The soy complex proved traded mixed again Thursday night. The prospect of a massive U.S. soybean crop weighed heavily upon bean and meal futures Thursday, whereas soyoil futures joined the vegoil markets in trying to bottom. Overnight talk of capping Russian wheat exports also seemed to support the soy complex, although soyoil prices dipped once again. November soybean futures rebounded 5.75 cents to $10.09/bushel as Friday dawned over Chicago, while October soyoil skidded 0.02 cents to 31.98 cents/pound, and October soymeal gained $2.6 to $353.5/ton.

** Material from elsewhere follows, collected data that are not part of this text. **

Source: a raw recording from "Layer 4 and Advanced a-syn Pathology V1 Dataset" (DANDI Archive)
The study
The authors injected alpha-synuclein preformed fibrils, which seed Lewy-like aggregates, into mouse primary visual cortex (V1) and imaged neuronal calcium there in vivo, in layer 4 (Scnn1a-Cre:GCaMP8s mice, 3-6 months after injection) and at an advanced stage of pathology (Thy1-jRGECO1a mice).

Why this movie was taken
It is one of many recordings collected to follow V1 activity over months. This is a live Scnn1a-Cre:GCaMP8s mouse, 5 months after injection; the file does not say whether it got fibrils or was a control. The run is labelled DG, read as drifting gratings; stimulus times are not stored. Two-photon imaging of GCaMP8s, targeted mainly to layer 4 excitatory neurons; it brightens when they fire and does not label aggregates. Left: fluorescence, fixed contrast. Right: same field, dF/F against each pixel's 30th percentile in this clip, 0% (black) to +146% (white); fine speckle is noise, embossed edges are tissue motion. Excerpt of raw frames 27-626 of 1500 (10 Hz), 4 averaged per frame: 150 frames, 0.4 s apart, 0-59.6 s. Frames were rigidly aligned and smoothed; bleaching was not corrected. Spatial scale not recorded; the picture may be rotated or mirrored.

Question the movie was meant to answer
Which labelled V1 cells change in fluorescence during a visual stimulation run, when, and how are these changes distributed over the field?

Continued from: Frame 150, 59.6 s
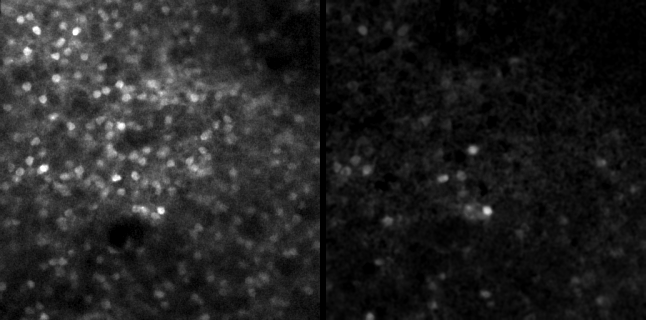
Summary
Layer 4 excitatory neurons of V1 receive visual thalamic input and combine it with local excitation and inhibition. Their spikes admit calcium that brightens GCaMP8s. Throughout the minute, scattered subsets fired in staggered, overlapping turns. Activity was densest early: about 50 somata were more than 50% above baseline at 2.4 s, but no more than about 15 in later samples. Neuropil, which pools dendrites, axons and out-of-focus light, swelled and fell by roughly 10-20% on a rhythm of about 4 s: surges from 13.2 to 57.2 s averaged 4.0 s apart, with deep lulls near 18.8, 22.8, 31.2, 38.8 and 58.4 s. Each cycle reached the far lower side first and the upper left about half a second later. Strong rises in single somata were about 1.4 to 1.9 times as frequent around the rising phase as in the rest of the cycle. Neuropil led some cells (8.0-8.8 s), rose with others (26.8 s) and followed a few (42.8 s). Many cells faded within seconds, whereas two upper somata stayed bright from about 31.6 to 38 s. Close neighbours often took opposite courses, which global brightness changes cannot explain. Sideways slips of less than a pixel embossed some frames, but the pattern of quiet cells stayed stable, so focal shifts probably did not make the surges. Because bright and dim tissue changed nearly in proportion, light level or vascular absorption may add to them.

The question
The movie answers this partly. It shows clearly that individual somata change, when they do so, and that active cells are sparse and scattered, sometimes in pairs or small clusters. Examples are the central and far-side cells at 0.0 s, the two upper somata, left pair and cell right of centre at 36.0 s, the left and gap-margin cells at 45.2 s, and the group above the large dark gap at 59.6 s. At 19.6 s few are active. The 4 s rhythm keeps nearly the same phase relative to recording start in five other runs of this dataset, including other mice, so a schedule fixed to the recording, probably the stimulus, is a better explanation than spontaneous waves alone. Which grating drove which cell cannot be told without stimulus times, and nothing can be attributed to alpha-synuclein. Dimmer, weakly labelled regions may hide responses, and steadily active cells would set a high baseline and look silent.

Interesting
1. A roughly 4 s surge crosses the field in order. Input sweeping the visual map, a travelling cortical wave or a vascular response could do this. Grating-driven neuropil responses are known in layer 2/3 of V1 (PMC5519560); calcium-insensitive GFP also changes with gratings and running, by about 1% at running onset (PMC12119086). I am confident of the rhythm and order, less of the cause. Stimulus times, a calcium-independent marker and recording in darkness would test it.

2. Some neurons return in different company. A soma in the upper left quadrant is raised at 0.0 and 19.6 s, one right of centre at 36.0 and 45.2 s, and one at the bottom edge at 0.0, 45.2 and 59.6 s. Shared tuning or recurrent excitation could re-form partial ensembles, but some apparent repeats are really neighbouring cells, as below the large gap at 29.2 and 52.4 s. Tracked traces across repeated gratings would separate these.

3. Two upper somata outlast deep lulls, dipping in step with the field but staying bright, and at 45.2 s others stay bright as neuropil falls. Strong tuning, intrinsic bursting or local excitation might sustain them; aggregate-related hyperexcitability is only a guess. Aligning stimulus times and staining the same cells for phosphorylated alpha-synuclein would help.

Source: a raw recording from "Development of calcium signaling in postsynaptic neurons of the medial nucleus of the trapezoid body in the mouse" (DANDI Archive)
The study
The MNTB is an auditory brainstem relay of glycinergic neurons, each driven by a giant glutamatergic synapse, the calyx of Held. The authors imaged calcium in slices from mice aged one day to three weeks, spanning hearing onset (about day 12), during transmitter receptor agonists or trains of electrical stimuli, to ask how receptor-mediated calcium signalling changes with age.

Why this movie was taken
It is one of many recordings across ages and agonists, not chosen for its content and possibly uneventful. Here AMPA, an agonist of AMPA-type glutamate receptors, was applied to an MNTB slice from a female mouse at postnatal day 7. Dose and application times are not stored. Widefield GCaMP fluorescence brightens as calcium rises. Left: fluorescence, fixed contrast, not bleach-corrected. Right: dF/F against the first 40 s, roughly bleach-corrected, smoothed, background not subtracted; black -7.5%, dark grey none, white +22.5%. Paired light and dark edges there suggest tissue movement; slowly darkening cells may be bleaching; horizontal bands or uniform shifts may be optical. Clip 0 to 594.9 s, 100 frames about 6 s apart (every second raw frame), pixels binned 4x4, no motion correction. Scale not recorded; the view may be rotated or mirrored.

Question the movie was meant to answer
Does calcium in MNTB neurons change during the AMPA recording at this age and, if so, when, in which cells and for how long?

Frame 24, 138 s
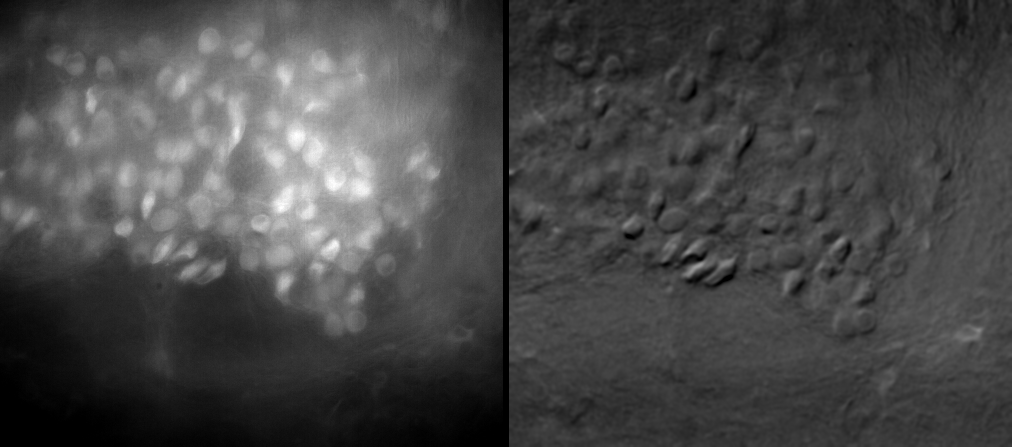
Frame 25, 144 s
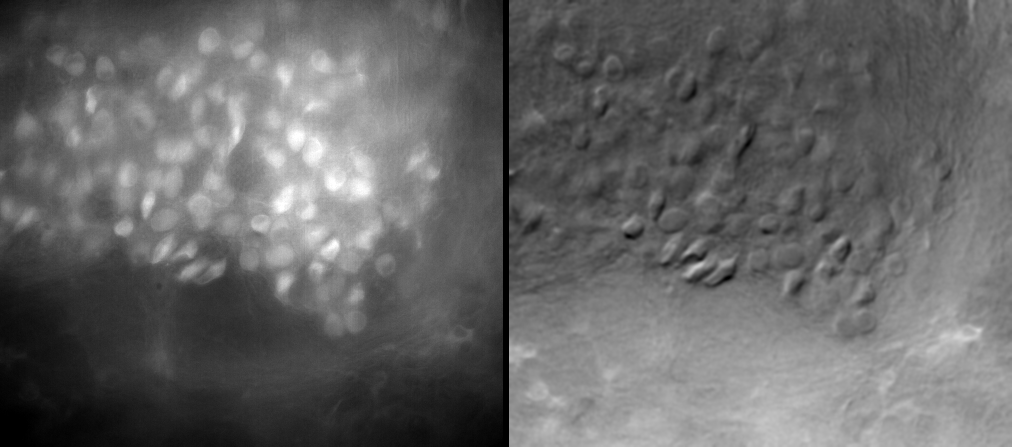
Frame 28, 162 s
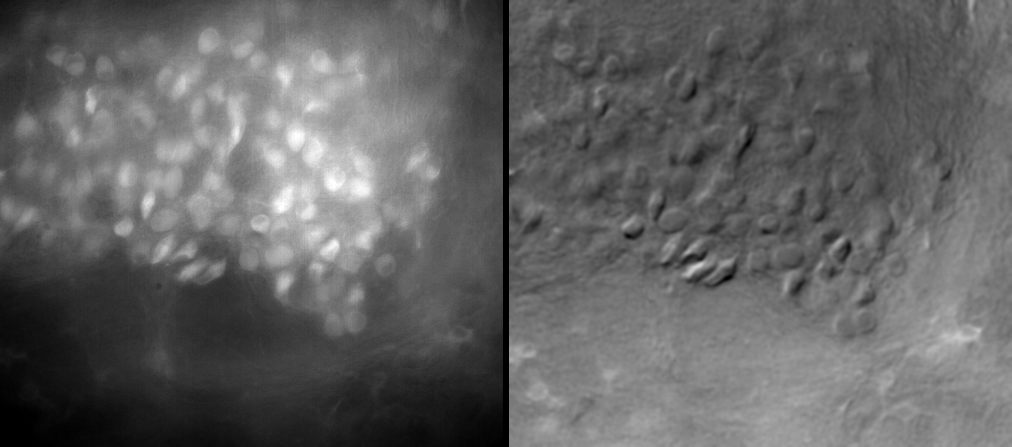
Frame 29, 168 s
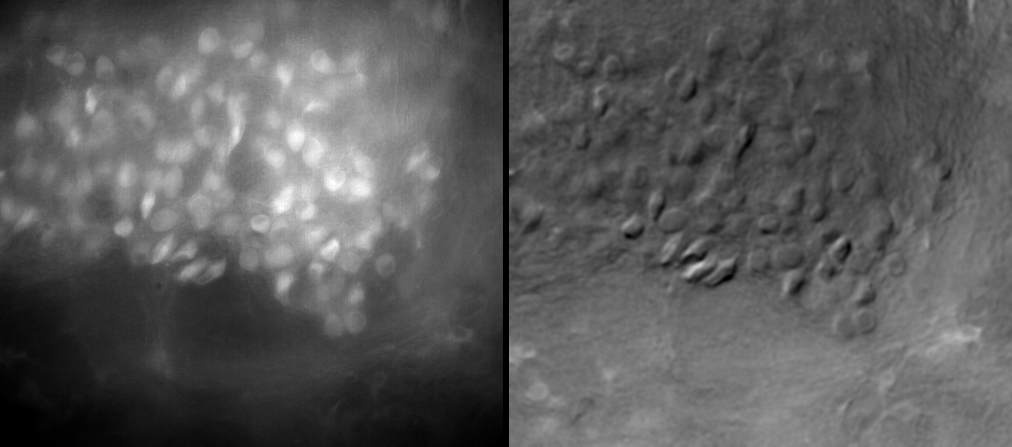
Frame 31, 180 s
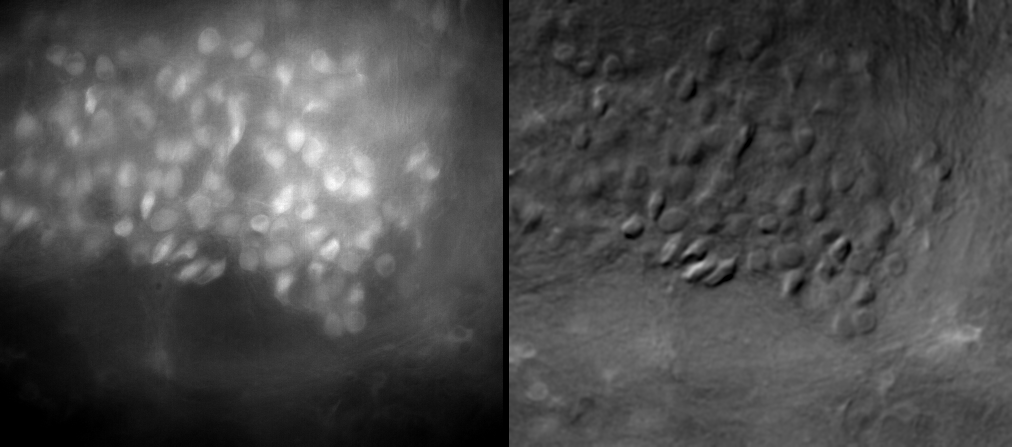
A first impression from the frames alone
The candidate AMPA response is larger and longer outside the MNTB than in its principal neurons. Seen: dF/F jumps across the field between 138 and 144 s, by about 8-10% in sparse tissue and about 2% over the nucleus. About ten soma-sized spots in the nucleus rise, mostly for 12-18 s, while outside cells stay raised for one to several minutes. Known: bath AMPA should depolarise principal neurons directly, so they would be expected to dominate. Inference: glia, axons or other neurons may carry most of the signal at this age and dose, or many bright principal cells are unresponsive. The application time is not stored, so AMPA is only the probable cause.

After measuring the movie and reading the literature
AMPA-recording signal larger outside an auditory nucleus
In one brain slice from a week-old mouse, calcium-sensitive light rose more in the tissue beside an auditory nucleus than over the nucleus itself, and about fifteen spots there stayed raised longer than the nucleus's own responding cells, but four other recordings showed the reverse regional pattern.

What counts against the strong reading comes first. No blocker, drug-free recording or cell marker can be tested here; the pattern repeats in 0 of 4 usable AMPA movies; and cell by cell the outside is not more responsive: 14 of 70 outside features and 17 of 102 nuclear somata rise above their surroundings (p=0.69), with equal absolute size among responders (28 v 31 units, p=0.54).

What stands is regional. The MNTB is packed with glycinergic principal neurons, and the source paper reports robust AMPA responses in them at P7, 16-23% per cell in its example. In this slice, between 138 and 144 s, fluorescence jumps by about 10-11% in dim tissue below the nucleus and about 2% over it. This is not only a small-baseline effect: corrected for fading, the dimmest quarter of the field rises 149 raw units, the brightest 73. In-plane movement at the step is under 0.1 pixel.

Subtracting each soma's ring leaves the median of 102 nuclear somata with no rise of its own. The ring's rise shrinks from the border inwards (rho -0.74) and follows the outside time course (r 0.76-0.94), as spilled light would, though a shared stimulus could do the same. Responding outside spots outlast nuclear ones: median half-decay 48-54 s (n=15) against 12-18 s (n=21), whichever of three baselines is used. Only 5-7 of 15 last a minute. Two outside places clearly start one frame early; that is too few to generalise.

The same regional measure in four other AMPA recordings, two at P7, finds the nucleus rising most. This checks the method and makes the present slice the exception. Their region traces begin rising at about 140-170 s too, so AMPA is the likely but unproved cause.

The first reader's interpretation divides. Glia are unlikely, as the indicator is driven by GlyT2-Cre and some sources look like neurons; this is inference. Axons and other neurons are plausible. Weak principal cells are supported. Their cause is untested: calcium-loaded neurons in neonatal slices offer a precedent, but bright or filled cells here respond no less, and earlier drug exposure or a lower effective dose remain possible.

The passages of the paper that I read do not report tissue outside the MNTB. What is left as new is one slice with a reversed regional pattern. A field with comparable outside tissue, sectioned optically, with DNQX and markers, would decide whether it is more than a poorly responding slice.

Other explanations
(1) General cell-type difference, neighbouring glycinergic neurons more AMPA-sensitive than P7 MNTB cells: about 15%. For: longer local rises; AMPA made only 1 of 4 P7 MNTB cells spike in the authors' patch recordings. Against: equal responding share and equal absolute local rise, 2 of 2 usable P7 recordings nucleus-dominant.
(2) Uneven or brief drug delivery from the lower right: about 10%. Fits the gradient and short response; deep nuclear cells nevertheless start within one 6 s frame.
(3) Glia: about 5%. GlyT2-Cre restriction and neuron-like shapes argue against; no marker tested.
(4) Axons or terminals: probably part of the diffuse signal; cannot by itself give the discrete cells. Not separable from out-of-focus light in widefield.
(5) Optical step: about 5%. Dark bands at top and bottom of frame 24 inflate a 24-25 comparison, but unbanded frames 25-27 v 19-23 keep the effect. A lamp step would scale with brightness; smooth stray light has no cell-shaped sources.
(6) Movement or focus: about 5%. xy shift under 0.1 px at the step; focus not measured directly.

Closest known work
PMC13679670 (opened): same dataset, drug, age; reports selected principal cells, not tissue outside. PMC11232372 (opened, keyword passages): in P8-12 neocortical slices calcium-loaded GCaMP-filled neurons do not join evoked activity; a precedent for bright unresponsive cells, but other region and stimulus, and no damage marker here. PMC12839610 (opened, keyword passages): a subset of hippocampal GABAergic neurons with calcium-permeable AMPA/kainate receptors responds earlier than others; other region and age, agonist domoic acid. PMC4114201 (abstract only): VNTB inhibits MNTB, so inhibitory neurons lie nearby. Left as new: a single-slice, region-level reversal with longer-lasting outside spots.

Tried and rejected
Small denominators: rejected for the regional step (absolute rise larger too), NOT rejected for the per-cell 75% v 15%, since absolute local rises are equal. Fading hiding a large nuclear rise: correction reaches only 73 units. Brightness or filled look predicting failure: no correlation. Earlier draft's 36-156 s outside duration used a flat baseline and hand-read extremes; three baselines give medians of 48-54 s. Two of the early features in a check (y334 x468, y337 x451) lie 17 px apart and may be one cell. The a check brightness mask misassigned outside cells; a hand-drawn border replaced it. Clearly cell-shaped outside sources were not separately counted from fibres. Other searches gave no direct precedent in the abstracts returned.
Could processing produce it? Per-pixel dF/F exaggerates dim regions, but the absolute step survives. One-in-two frames and 6 s spacing limit the 'early' claim; 4x4 binning and widefield mixing limit cell attribution; contrast clipping affects few pixels (about 1% at the dark end in frame 1).

The Russian talk spurred big wheat gains. The wheat markets rallied in late-Thursday activity, which probably reflected trader worries about weekend events in the Black Sea region. The report, later denied, that Russian officials are considering a cap on wheat exports also boosted prices. December CBOT wheat advanced 6.5 cents to $5.37/bushel early Friday morning, while December KC wheat climbed 7.0 cents to $6.2725/bushel, and December MWE wheat bounced 6.0 to $6.14.
Cash strength is spurring additional CME cattle gains. Packers reportedly paid up for fed cattle Thursday evening. And while that was not unexpected, the fact that they paid significantly higher prices probably caused the resumption of recent gains. October live cattle futures jumped 1.22 cents to 158.27 cents/pound just after dawn Friday, while December futures lifted 0.57 to 159.07. Meanwhile, October feeder futures surged 0.67 cents to 222.67 cents/pound, and January feeders inched up 0.07 to 215.30.
Cash and wholesale gains are encouraging hog market bulls as well. Thursday afternoon reports confirmed talk of ongoing cash and pork market gains, which in turn powered fresh advances in Chicago prices. Big supply reductions are also playing a role in the rally. October hogs soared 1.47 cents to 104.12 cents/pound Thursday night, while December leapt 1.30 to 93.75.
Cotton futures are following through on Thursday decline. The cotton market is dealing with generally bearish fundamentals, which is also one reason they seemed to suffer a technical failure at moving average resistance this week. Indeed, last night's losses looked like a resumption of technically inspired selling. December cotton futures fell 0.76 cents to 64.69 cents/pound shortly after sunrise Friday, while March futures dropped 0.58 cents to 64.52.